Powerpoint and the War

Matt Yglesias links to this paper that argues Word, not PowerPoint, should be the tool for intelligence officers.

This is true, but I think it has the causality reversed. The intelligence bureaucracy, and I'd even argue most bureaucracies are flooded with information due to the ever increasing power of information and communication technologies. The interpretation and analysis of this information creates even more information. For example, the creation of a presentation or a written report is, in point of fact, more information. So, filtering through all this information, which is coming very fast, only allows time and resources for the most meager of analysis -- which gives you a PowerPoint presentation. A word document intelligence report takes longer to write, and my very well be out of date once completed.

My point here is that it's not using Word or PowerPoint that really matters. It's the level of analysis. A strategic assessment should be written in word because it is a length and hopefully thoughtful review. A daily briefing of the status for the day ought to be a PowerPoint presentation because it has to change so quickly and focuses on a few key metrics.

To the extent that the DoD relies on PowerPoint it belies its lack of thoughtful analysis. I'm the first to acknowledge that technology does influence the message. And so using pervasiveness of PowerPoint reinforces this lack of thoughtful analysis, but it is not the root cause. Bureaucracies faced with overwhelming information and the need to react quickly are forced to boil the information down quickly and cheaply. Thus, the move toward PowerPoint. It's a consequence of a deeper problem. If the solution presented is merely switching to Word, then might just make the problem worse. It's not a technological problem. It's a human one.

What I find most interesting is that we have the mistaken belief that more information and better technology can solve our problems. Take the underwear bomber. The government had the info, but they couldn't connect the dots. Many think this is because we don't have the proper technology in place. And perhaps in this specific instance there is a way in which we could have linked databases so that this person would've been caught. But there will always be something else that won't be caught. Our biggest mistake in the War on Terror is the belief that technology will defeat what is a human problem.

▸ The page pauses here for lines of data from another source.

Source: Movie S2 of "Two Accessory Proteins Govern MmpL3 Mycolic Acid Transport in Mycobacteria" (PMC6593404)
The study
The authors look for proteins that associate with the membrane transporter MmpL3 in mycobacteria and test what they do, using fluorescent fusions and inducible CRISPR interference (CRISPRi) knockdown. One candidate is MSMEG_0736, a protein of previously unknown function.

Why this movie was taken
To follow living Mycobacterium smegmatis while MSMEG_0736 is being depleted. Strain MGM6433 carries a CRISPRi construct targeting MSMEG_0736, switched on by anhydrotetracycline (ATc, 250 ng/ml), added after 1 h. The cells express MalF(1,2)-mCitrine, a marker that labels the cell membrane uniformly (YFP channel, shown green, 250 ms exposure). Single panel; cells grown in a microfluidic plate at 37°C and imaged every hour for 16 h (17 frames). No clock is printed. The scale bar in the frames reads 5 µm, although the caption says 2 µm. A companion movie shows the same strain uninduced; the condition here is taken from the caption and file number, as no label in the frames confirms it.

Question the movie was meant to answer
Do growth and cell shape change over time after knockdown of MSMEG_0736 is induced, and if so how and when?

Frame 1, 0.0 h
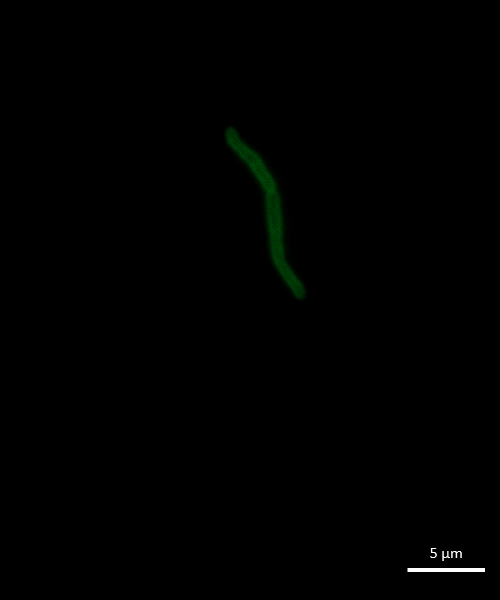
Mycobacteria build their envelope mainly at the poles. New peptidoglycan, arabinogalactan and mycolic acids are inserted near the tips, usually more at the old pole, while the side wall stays largely inert, and a mid-cell septum then divides the rod. MmpL3 supplies this process by carrying trehalose monomycolate across the inner membrane. MSMEG_0736 was picked out as an MmpL3 associate, so the experiment asks whether polar growth and rod shape survive without it. ATc will induce the CRISPRi machinery to block new transcription, but existing protein must still be diluted or degraded, so any effect should lag behind induction.

This is the baseline, an hour before ATc. MalF(1,2)-mCitrine labels the membrane evenly along a smooth, slender rod with rounded tips and no bulge or bright polar patch. Its width is not quite uniform: about 0.8 µm toward the tips and 1.0 µm in the side wall just below the kink, so modest width differences exist before any knockdown. The rod is about 12 µm by the printed bar (nearer 5 µm if the caption's 2 µm is right, which would make it implausibly thin). At the printed scale that is long for one *M. smegmatis* cell, and the kink with slight narrowing in its upper half could mark a division site, so this may be two or more sister cells still joined end to end. No clear septum is resolved, and a single bent cell remains possible.

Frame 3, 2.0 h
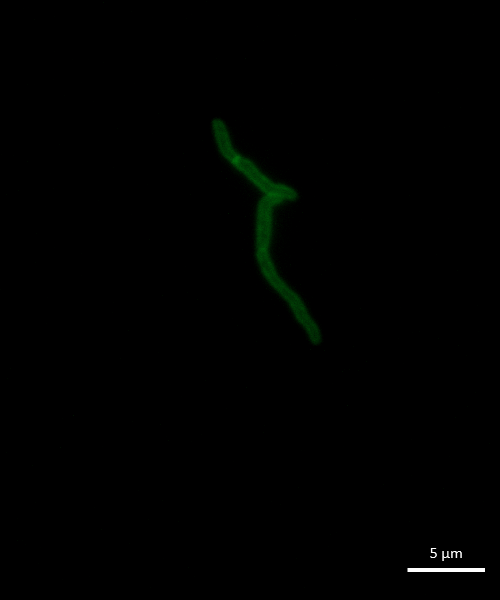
The cells are growing and dividing normally, as expected just one hour after ATc, when MSMEG_0736 made earlier should still be present. The kink was indeed a division site: by 1 h the two sisters part into a V-shaped junction, and by 2 h their new poles lie side by side, the upper one jutting past its sister. In other work *M. smegmatis* daughters snap apart in about 10 ms (PMC4999543), far too fast for hourly frames to show. Extension of these new poles and of the lower free end fits polar growth, and combined cell length rises about 1.5-fold in 2 h.

Each sister is also starting its next division, at about 7 to 9 µm long. MalF-mCitrine marks a bright band across the lower cell at 1 h, probably two membranes apposed at a septum; by 2 h it is fainter, with a bend there. A similar band then appears in the upper cell, off-centre toward its outer pole. The lower sister keeps its baseline taper, about 1.0 µm wide in the older side wall near the junction and 0.8 µm toward the growing tip; the thicker junction is probably overlapping poles rather than a bulge.

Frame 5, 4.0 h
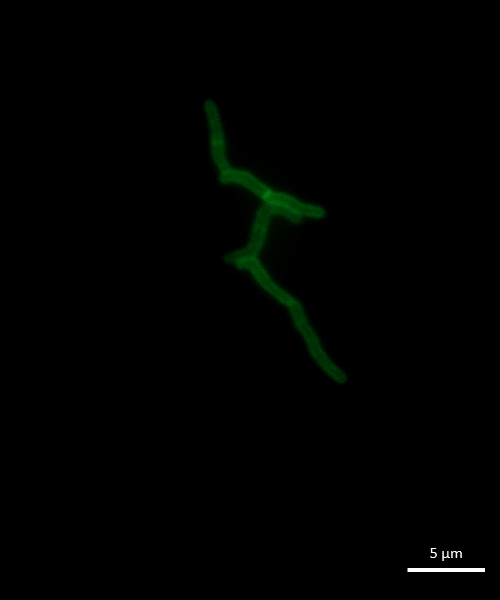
Three hours after ATc, elongation and division show no sign of failing, so enough MSMEG_0736 probably remains, or its loss has not yet become limiting. Combined cell length rises about 1.5-fold, as in the first 2 h. Both septa seen earlier complete division: the lower cell's daughters part by 3 h and the upper cell's by 4 h, making four cells. Each site goes from a MalF-mCitrine band to a bend, then a V with new poles slipping past each other, in about 2 h.

The next round has begun. The lowest cell shows a band at 3 h that becomes a bend by 4 h, and bands cross both upper daughters at 4 h; the top one is only about 5 µm long, the short product of the off-centre septum, against nearly 9 µm for the lowest cell. In the lowest cell, the stretch beyond the band to the old pole lengthens while the inner stretch hardly changes, fitting tip growth beside an inert side wall. The new poles at the junctions also extend. The third cell, built on the wider old side wall, stays about 1.0 µm wide beside 0.8 to 0.9 µm in the free end rods, with no swelling outside the overlaps.

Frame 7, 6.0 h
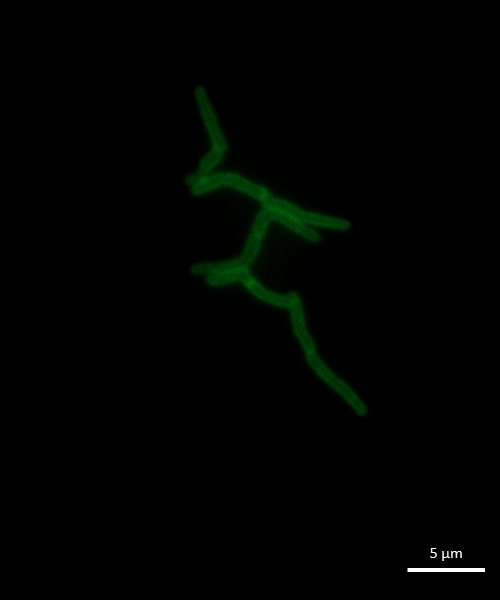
Five hours after ATc, tip growth and division still continue, so any loss of MSMEG_0736 is not yet limiting. The cells' combined size rises about 1.5-fold, the same as in the two intervals before. Even with immediate, complete repression, dilution alone would have left about a third of the original protein, which may still suffice.

Growth remains polar: paired poles at the older junctions lengthen clearly, while the side-wall stretch between them in the third cell changes little.

The lowest cell's daughters have parted by 6 h, one new pole jutting at the junction, about 3 h after the band appeared rather than 2 h. With hourly frames, one slower division is not a phenotype. The top cell folds sharply at its septum, probably parting, whereas its neighbour's site is only notched. The third cell's MalF-mCitrine band peaks at 5 h, then fades. Both lowest daughters already show new bands, and no rod swells.

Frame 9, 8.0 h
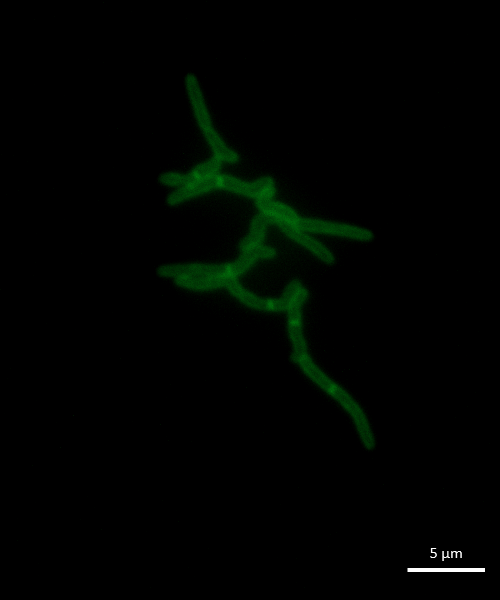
Seven hours after ATc, the cells still extend at their tips and complete divisions, so MSMEG_0736 depletion has not visibly stopped either process. The cells' combined size rises about 1.5-fold, within a few per cent of the earlier intervals. By dilution alone, about a quarter of the original protein could remain.

The top cell, its neighbour and the third cell all show parted daughters, their new poles jutting sideways at the junctions. Those divisions took roughly 3 h or more from first band, but the outermost lower site goes from band to exposed pole in about 2 h, so cytokinesis is not consistently slowing. Fresh MalF-mCitrine bands, including three along the lower chain at 8 h, indicate another round of septation.

The inner lower band seen at 6 h fades with no pole exposed there yet, as bands at other sites did before their daughters parted. Free rods stay slender; the thick, blunt junctions are probably paired poles, though early swelling could hide there.

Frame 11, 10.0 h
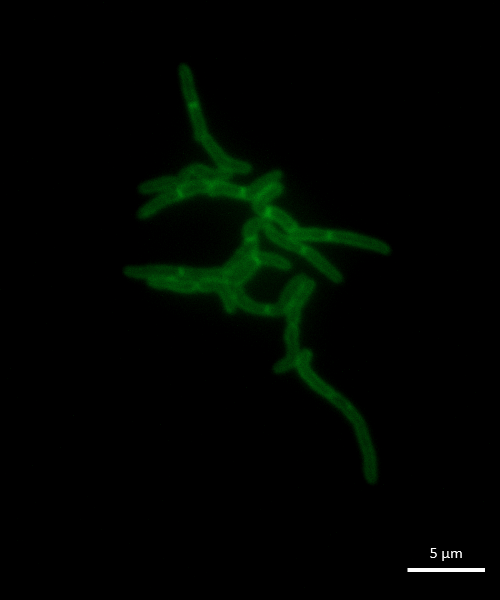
Nine hours after ATc, the cells still extend at their poles and start new septa, with at most slight easing. The whole colony still enlarges about 1.5-fold, but its two free ends lengthen only about 1.2 to 1.4-fold. One free-end chain in the uninduced companion manages about 1.6-fold over the same hours, which hints at early MSMEG_0736 limitation, with dilution alone leaving about a sixth of the protein; single chains vary too much to settle it.

Division continues. The inner lower site banded at 6 h was a real septum: it steps apart at 9 h, about 3 h after the band, and one daughter's new pole juts out and keeps growing. Poles exposed earlier along the lower chain also lengthen markedly. New MalF-mCitrine bands cross the outer top cell and both right-hand cells. Timing varies: the curved lower cell keeps its band throughout, whereas the outermost cell's band fades by 9 h without visible separation, not yet overdue.

The thick right-hand junction now resolves into bowed, adjacent rods, supporting packing rather than swelling there. The broad central junction remains unresolved, and the lowest rod measures about 0.88 µm against 0.84 µm before, too small a change to call a shape defect.

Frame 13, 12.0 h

Facial recognition software. Trace portal machines. The Total Information Awareness database. And now, body scanners. All these new technologies have enjoyed their day in the sun, immediately following terrorist attacks, as a potential magic bullet to keep us safe while traveling.

But repeatedly, gadget defenses have shown themselves to be costly, flawed and difficult to implement. Meanwhile, they take precious resources away from tried and true counterterrorism measures, like hiring more highly trained airline screeners or additional State Department officials.

I agree with this assessment. However, I fear that additional training to often is about reinforcing bureaucratic procedures and less on empowering individuals to call for further investigation of people acting "hinky." Reinforcement and reliance upon technical, bureaucratic procedures and technology to catch terrorists undermines exactly what we need to catch terrorists -- prudent use of human reasoning and intuition.

1 comment:

Withywindle said...

That NYT article on how the Afghan decision was made mentioned how persuasive the DoD maps were to the NSC council, Obama presiding, and how Hillary came out of one meeting demanding maps for the next. So the bureaucracies know their audience, and know (ahem) that visual rhetoric is more effective. Even for the Smart Guy at the top.

While I'm leery of PowerPoint, I have great faith in the power of our bureaucrats to be stupid in the full range of technologies.